Shakuntala Devi was born in Bangalore in 1929. Her father worked in a circus as a trapeze artist. When she was just 3 he discovered his daughter’s ability to memorize numbers. He left the circus and started to take her on road shows projecting her talent at calculating. At the age of six, she proved her mathematical capabilities in the University of Mysore.

Shakuntala Devi never received any formal education. Yet she was found to be an expert in highly complex mental mathematics. In 1944 she moved to London and went across a tour of Europe demonstrating her arithmetic abilities. She got the moniker ‘Human Computer’ after she appeared on a BBC show in 1950 when she and the computer had different answers to a complex math problem—and hers was right. In 1976 she moved to USA.
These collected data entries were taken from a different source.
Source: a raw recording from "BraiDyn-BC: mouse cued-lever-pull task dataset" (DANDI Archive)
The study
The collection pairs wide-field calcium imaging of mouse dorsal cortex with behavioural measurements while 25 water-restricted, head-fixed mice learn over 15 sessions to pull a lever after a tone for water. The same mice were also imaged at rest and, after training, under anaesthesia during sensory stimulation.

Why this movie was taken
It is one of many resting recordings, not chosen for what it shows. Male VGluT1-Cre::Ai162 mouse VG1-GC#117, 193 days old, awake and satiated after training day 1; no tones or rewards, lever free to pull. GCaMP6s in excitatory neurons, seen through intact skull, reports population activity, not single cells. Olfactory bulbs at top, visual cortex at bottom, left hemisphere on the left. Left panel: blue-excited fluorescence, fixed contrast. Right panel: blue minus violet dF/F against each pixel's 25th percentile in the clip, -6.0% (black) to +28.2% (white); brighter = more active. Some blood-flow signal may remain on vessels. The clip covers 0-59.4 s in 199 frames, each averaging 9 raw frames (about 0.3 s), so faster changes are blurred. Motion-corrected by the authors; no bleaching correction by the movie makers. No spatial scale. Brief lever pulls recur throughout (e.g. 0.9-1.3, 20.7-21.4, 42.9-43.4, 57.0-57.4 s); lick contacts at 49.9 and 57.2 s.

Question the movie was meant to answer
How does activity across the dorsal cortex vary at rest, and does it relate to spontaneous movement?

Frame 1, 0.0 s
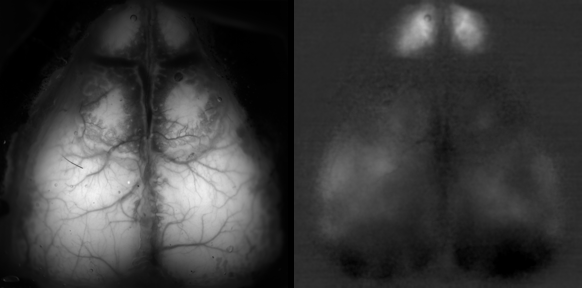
The dorsal cortex of this awake, head-fixed mouse is a sheet of interconnected areas: frontal and motor cortex behind the olfactory bulbs, somatosensory cortex further back and to the sides, retrosplenial cortex along the midline and visual cortex at the rear. VGluT1-expressing excitatory neurons carry GCaMP6s, which brightens as calcium enters during spiking and decays over hundreds of milliseconds, so each patch sums many cell bodies and their processes. In other awake mice, callosal and thalamic connections make the two hemispheres largely covary, and spontaneous movements modulate activity across the brain (PMC10620084). With no tones or rewards, the recording asks how much of this variation follows self-initiated pulls, licks and body movement, which a load sensor follows in 2 s averages.

At this moment, during a brief recorded pull (0.0-0.2 s) with little body movement, activity is uneven. Both olfactory bulbs are about 12% above baseline, probably mitral and tufted cells driven by breathing or sniffing, perhaps left over from a movement before the clip; respiration is not measured. Lateral, probably somatosensory, cortex is modestly raised on both sides, more clearly on the left, while frontal cortex lies near baseline. Visual cortex on both sides is below its own 25th percentile, most deeply on the right. That suggests a quiet posterior phase, although residual blood-volume signal or slow drift could contribute.

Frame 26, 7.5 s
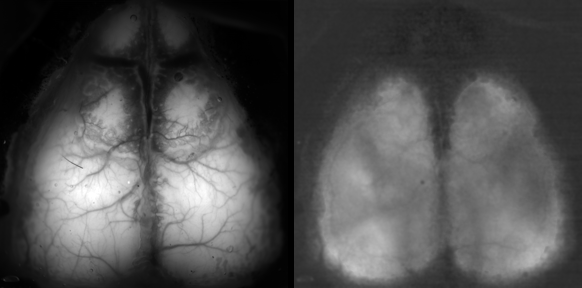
The cortex passes through several distinct patterns with the body almost still, ending in a near-global rise. At 1.2 s, during the recorded pull, frontolateral cortex is active on both sides, more strongly on the right. By 2.4 s anterior motor cortex and lateral somatosensory bands are raised too, and by 3.6 s most areas are near or below baseline. This timing fits a sensorimotor response to the pull, but one pairing cannot establish it.

Visual cortex then fires in brief pulses: led by the right at 4.2 s, on both sides and strongest at 5.4 s (about 20%), and again at 6.3 s, mainly on the left. It is near baseline at 4.8 and 6.9-7.2 s and much weaker at 6.0 s. Frontal cortex joins the second pulse but not the others. The early visual low was therefore a passing phase. With so little body movement, local or thalamic rhythms, or eye movements that are not measured, are likelier drivers than whole-body action.

At 7.5 s almost the whole cortex rises within one frame, most in visual and left lateral cortex. A brief pull is recorded at 7.5 s, so pull-related or arousal input could drive it, though the order within the frame is unresolved. The bulbs, bright at first, fall below baseline by 2.4 s and do not share this state.

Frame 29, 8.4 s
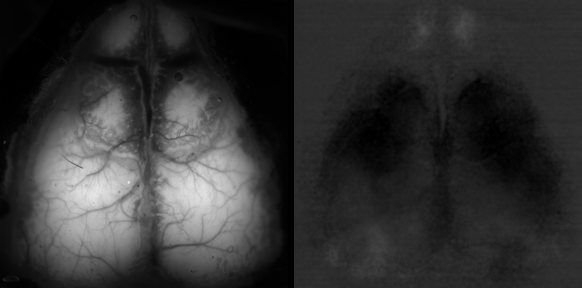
The near-global activation ends abruptly, with frontal and sensorimotor cortex quieting before visual cortex. By 7.8 s visual cortex has climbed further on both sides, most strongly on the left, while frontal areas have begun to dim. By 8.1 s frontal and central lateral cortex are near or below baseline and only posterior and left lateral cortex remain raised. By 8.4 s these have faded too, and motor and adjoining somatosensory cortex have dropped well below baseline on both sides.

Such a steep fall is quick for GCaMP6s, so excitatory neurons probably reduced their firing together across areas, through lost common drive or recruited inhibition. Imperfect blood or motion correction could exaggerate the undershoot, so its depth is not a measure of silence.

The rise began with the brief pull at 7.5 s, but no pull coincides with the collapse and the load sensor stays low, so the cortex probably ends this state by itself. The olfactory bulbs climb by only about 2%, too little to show that they follow separate drive.

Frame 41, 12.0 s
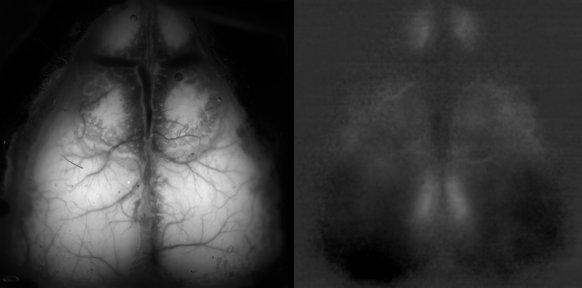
The cortex bottoms out, recovers through lateral sensory areas, then shifts its activity to retrosplenial cortex. By 9.0 s the fall has spread into visual cortex, leaving nearly all of the dorsal cortex far below baseline. Recovery starts locally: at 9.6 s right lateral, probably somatosensory, cortex rises, and by 10.2 s it extends medially, with a weaker counterpart on the left. This one-sided lead could reflect whisker or limb input, though neither is measured here. By 10.8 s the hemispheres are more even, probably helped by callosal or shared thalamic drive, and the rise fades by 11.4 s. No pull is recorded through this cycle and the load sensor stays low, so it unfolds without large body movement.

At 12.0 s retrosplenial cortex is active symmetrically beside the midline, with frontal cortex mildly raised and visual cortex low, deepest on the left. The midline sinus stays dark between the two bands, so neurons are a likelier source than blood. In other mice, retrosplenial and frontal midline areas form a network often opposed to sensory cortex, which this resembles.

The bulbs sink back to baseline by 9.3-9.9 s, then drift up to about 5% by 11.1 s, a slow change that does not follow the cortical cycle.

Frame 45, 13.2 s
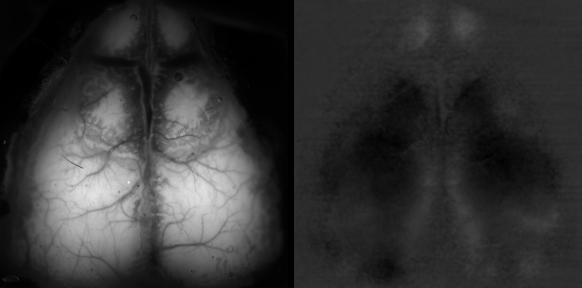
Frontal, motor and somatosensory cortex fire a brief, strong burst on both sides that spares posterior visual cortex, then fall below baseline. Within one frame of the retrosplenial pattern, at 12.3 s, excitatory populations are highly active in frontal and motor cortex (about 17-20%), most strongly on the right, and along the posterolateral margins. Retrosplenial cortex stays raised, so it leads or joins the burst rather than opposing it, weakening my opposed-network reading. The burst eases at 12.6 s and is nearly gone by 12.9 s, lasting longest in posterolateral cortex.

By 13.2 s motor and adjoining somatosensory cortex are well below baseline while visual cortex has mostly recovered from its low, reversing the front-to-back balance. No pull is recorded near the burst and the load sensor stays low, so a large body movement is unlikely; a small face movement, an arousal surge or an intrinsic network event could drive it, with inhibition ending it. Abnormally synchronous bursts, which in some GCaMP6 lines favour this anterolateral territory and usually miss visual cortex (PMC5604087), are an alternative that 0.3 s sampling cannot exclude.

The bulbs dip by about 2% at burst onset, within their usual fluctuation, so no coupling to the burst is shown.

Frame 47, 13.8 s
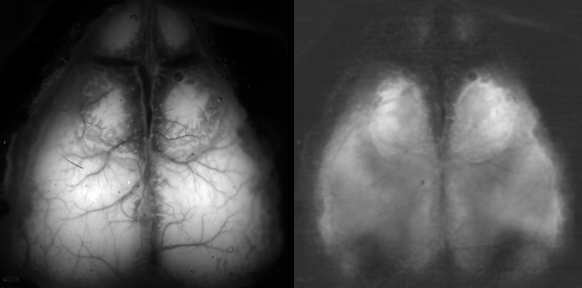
Frontal, motor and somatosensory cortex fire a second strong bilateral burst, about 1.5 s after the first and with much the same layout. Posterolateral cortex leads slightly: at 13.5 s it brightens on both sides, more on the right, while motor and adjoining somatosensory cortex are still deeply suppressed. By 13.8 s excitatory populations are most active in frontal and motor cortex and strong along the lateral margins, while part of visual cortex on each side stays low. Going from trough to burst within one 0.3 s frame is too fast for blood flow, so near-synchronous spiking is the likely source.

A brief pull is recorded in this same frame, at 13.8 s, whereas the first burst had none. Forelimb action may therefore accompany this pattern but is not required for it, and the order of pull and burst within the frame is unresolved. The first burst followed retrosplenial activity, so different regions can precede a similar pattern. That suggests a shared, recruitable network, perhaps rebounding from suppression. The stereotyped recurrence also keeps abnormal synchrony plausible; without EEG or face video, these cannot be separated.

The bulbs change by less than 1% at burst onset, so they give no sign of coupling to it.

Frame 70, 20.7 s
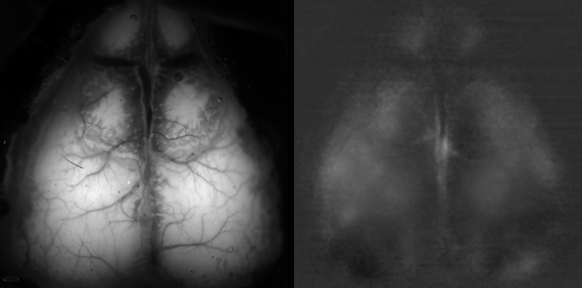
Activity moves from the frontal burst into posterior cortex as the mouse moves its body and pulls, then settles into a weaker, mixed state. By 15.0 s frontal and motor cortex are far below baseline, while paired medial patches, probably trunk or hindlimb somatosensory or parietal cortex, and visual cortex are active on both sides. The patches peak near 20% at 15.3-15.6 s, during pulls at 14.9-15.1 and 15.7-15.9 s and a rise in body load, and persist weakly at 16.2 s. Sensory feedback from the body or arousal is therefore a likely drive for this sustained posterior activity. It has largely faded by 17.4 s, as the body stills.

Left frontolateral cortex rises briefly at 16.8 s, and frontal cortex recovers mildly on both sides by 18.3 s. At 20.7 s, as the next pull begins, lateral, probably somatosensory, cortex is modestly raised, more on the left, but it was already raised at 19.5 s, so the pull need not have caused it. The bright midline follows the sinus and its branches, which suggests residual blood signal.

The bulbs climb with the patches to about 12% at 15.3 s and outlast them, returning to baseline by 18.0 s. That fits faster breathing or sniffing with movement; respiration rises with locomotion in other mice (PMC6893036).

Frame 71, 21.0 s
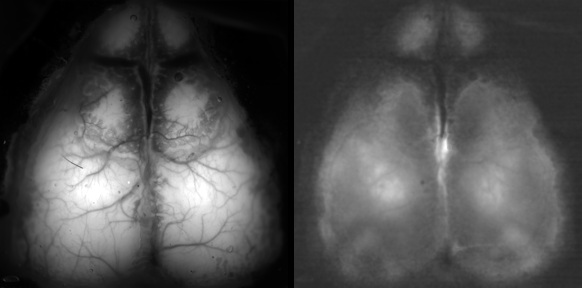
Excitatory populations across most of the dorsal cortex become more active together within one frame of the recorded pull's start. The rise is strongest in paired patches, probably trunk or hindlimb somatosensory or parietal cortex, and slightly greater on the left. Blue-excited fluorescence also brightens there, by about 16%, so this is not just a product of the violet subtraction. Lateral and frontal cortex rise less, medial motor cortex remains comparatively low, and left visual cortex recovers from its dip.

The timing fits body-wide sensory feedback, postural movement or arousal accompanying the pull, not a response confined to forelimb cortex. The load sensor is more than twice its average in this period. Similar patches appeared at 15.0 s, also with pulls and body movement, whereas the first pull, with little body movement, favoured frontolateral cortex. The patches may therefore follow movement of the body more than the lever action itself.

The midline sinus and a posterior vessel brighten too, so residual blood signal or brain motion in depth probably contributes to the diffuse rise; sideways shift is negligible. The bulbs again rise with the moving body.

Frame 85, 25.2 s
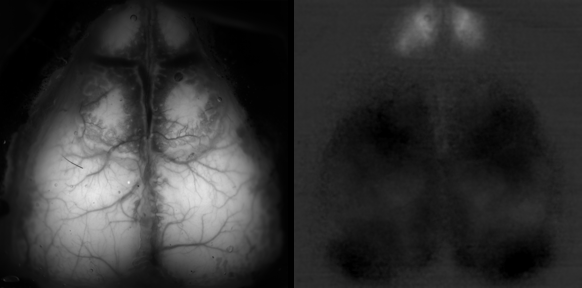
The cortical response grows and lasts while the mouse keeps moving, shifts backward, then collapses. At 21.6 s, just after the first pull ends, excitatory populations are strongly active in the paired medial patches and in frontolateral cortex, while medial motor cortex stays comparatively low. Further pulls follow at 22.0-22.2 and 23.5 s, with body load more than twice its average. By 22.5 s right posterolateral cortex and the rear of visual cortex join, and the patches reach a second peak of about 27% at 22.8 s. Frontal areas fade by 23.1 s, yet the patches and posterior cortex remain intense. This means continued spiking rather than GCaMP6s decay, probably from ongoing body movement, sensory feedback or arousal.

The midline sinus dims by 22.2 s and brightens again at 22.5-23.1 s, so its signal recurs as movement continues. Vessels cross the patches as dark lines, so neurons are the likelier source there.

Posterior activity fades from 23.4 s, and by 25.2 s cortex is below baseline, deepest in motor with adjoining somatosensory cortex and posterolateral visual cortex. Lost drive or inhibition could explain this, with delayed, undercorrected blood inflow deepening it. The bulbs peak with the patches, are still near 14% at 24.3 s and fall to 6% by 25.2 s, so they outlast the cortex by about a second.

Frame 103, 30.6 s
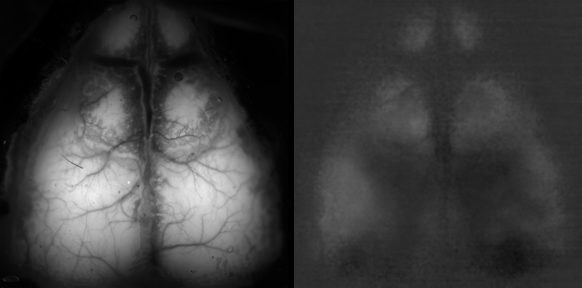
The cortex recovers from its collapse and switches from posterior to frontolateral activity while the body is still. At 26.1 s frontal bands and the paired medial patches are mildly raised, and visual cortex is active, slightly more on the left. By 27.0 s the patches and visual cortex dominate on both sides. At 27.9 s frontal or motor cortex and lateral, probably somatosensory, cortex are active together at about 5-8%, with left posterior visual cortex still high.

Visual cortex then sinks at 28.8 s. At 29.7 s a second frontolateral rise forms an arc around the now-suppressed medial patches, weakening by 30.6 s while left lateral cortex stays raised. Frontal and lateral areas probably share long-range connections, perhaps engaged by whisker or face movement, while the patches lose drive or are inhibited. No pull or lick is recorded here and the load sensor stays at 0.2-0.4 of its average, so this pattern does not need large body movement.

The bulbs stay at baseline through both frontolateral rises and begin to climb only at 30.6 s. With the body quiet, their low level fits movement-linked breathing better than an inverse link to frontal cortex.

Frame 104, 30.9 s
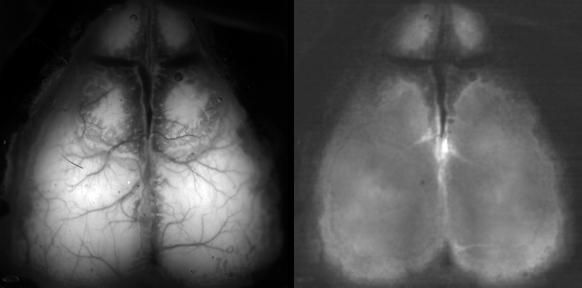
The whole dorsal surface rises within one 0.3 s frame as a recorded pull begins (31.0-31.2 s), and the pattern suggests a vascular or mechanical event overlaid on neuronal activation. The strongest increase is in the midline sinus and the veins joining it, which contain no neurons. The bulbs, frontal cortex and the previously deep right visual low rise too, so the regional pattern of 30.6 s is largely erased.

Body movement probably causes the sinus signal: the load sensor rises to about twice its average in this period. Movement could squeeze blood from the sinus, letting more fluorescence through than the violet correction removes. Blue-excited light there rises more than the corrected signal, as expected if violet-excited light rises too. In other mice, most dural vessels constrict during locomotion (PMC4181491). The surface vessels hardly shift sideways, so only motion in depth remains as a mechanical alternative.

Excitatory neurons probably contribute as well: soft bilateral patches in lateral, probably somatosensory or parietal, cortex do not follow vessels, and blue-excited fluorescence brightens there. Because the sinus also brightened at 21.0 s, the diffuse part of that rise deserves less weight as neuronal synchrony.

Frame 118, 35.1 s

Some of the arithmetic skills that made her popular were –

  • Calculating Cube roots: It began with extracting cube roots of large numbers, which she could do in her head rapidly while still a child in the 1930s. Then in 1988, in a test of her abilities conducted by the psychologist Arthur Jensen at the University of California-Berkeley, Shakuntala Devi mentally calculated the cube roots of 95,443,993 (answer 457) in 2 seconds, of 204,336,469 (answer 589) in 5 seconds, and of 2,373,927,704 (answer 1334) in 10 seconds.
  • Calculating Higher roots: She calculated the 7th root of 455,762,531,836,562,695,930,666,032,734,375 (answer 46,295) in 40 seconds. This means that 46,295 multiplied by itself seven times yields that number of 27 digits; Shakuntala Devi worked backwards from the 7th power to derive the root. This too was recorded in the test at Berkeley in 1988.
  • Doing Long multiplication: This is the skill that got her into the Guinness Book of Records in 1982. At Imperial College on June 18, 1980, Shakuntala Devi was asked to multiply two 13-digit numbers: 7,686,369,774,870 × 2,465,099,745,779. She got the answer in 28 seconds — 18,947,668,177,995,426,462,773,730.
  • Calendar calculations: Given any date in the last century, she could instantly say which day of the week that date fell on. For example, if you gave her the date July 31, 1920, she would immediately tell you that it was a Saturday. If the date was stated in the order month, day, year (for example, July-13-1920), her average response time was about 1 second. But when the dates were stated to her in the order year, month, day (for example 1920-July-31), “her answers came about as fast as one could start the stopwatch”, the 1988 test at Berkeley found

In 1960, Devi married Paritosh Banerji. They divorced years later, and the 2001 documentary “For Straights Only” claimed the marriage fell apart because Banerji was gay. She also once tried to forge a path into politics. She contested elections in 1980 as an independent candidate from two different localities — Mumbai and Medak. In Medak, her main opponent was the former prime minister, Indira Gandhi, whom Devi had openly criticized. Her fame, however, didn’t translate into votes, and she finished ninth.

In addition to her work as a mental calculator, Devi also applied her mathematical strength to pursue astrology. Devi was a notable astrologer and toured the world, seeing up to 60 clients a day. She was also an author of several books, including cookbooks and novels. She started with writing short stories and murder mysteries, and had a keen interest in music

In April 2013, Devi was admitted to a hospital in Bangalore with severe respiratory problems. Over the following two weeks she suffered from heart and kidney complications. She died in the hospital on 21 April 2013. She was 83 years old. On 4 November 2013, Devi was honoured with a Google Doodle on what would have been her 84th birthday.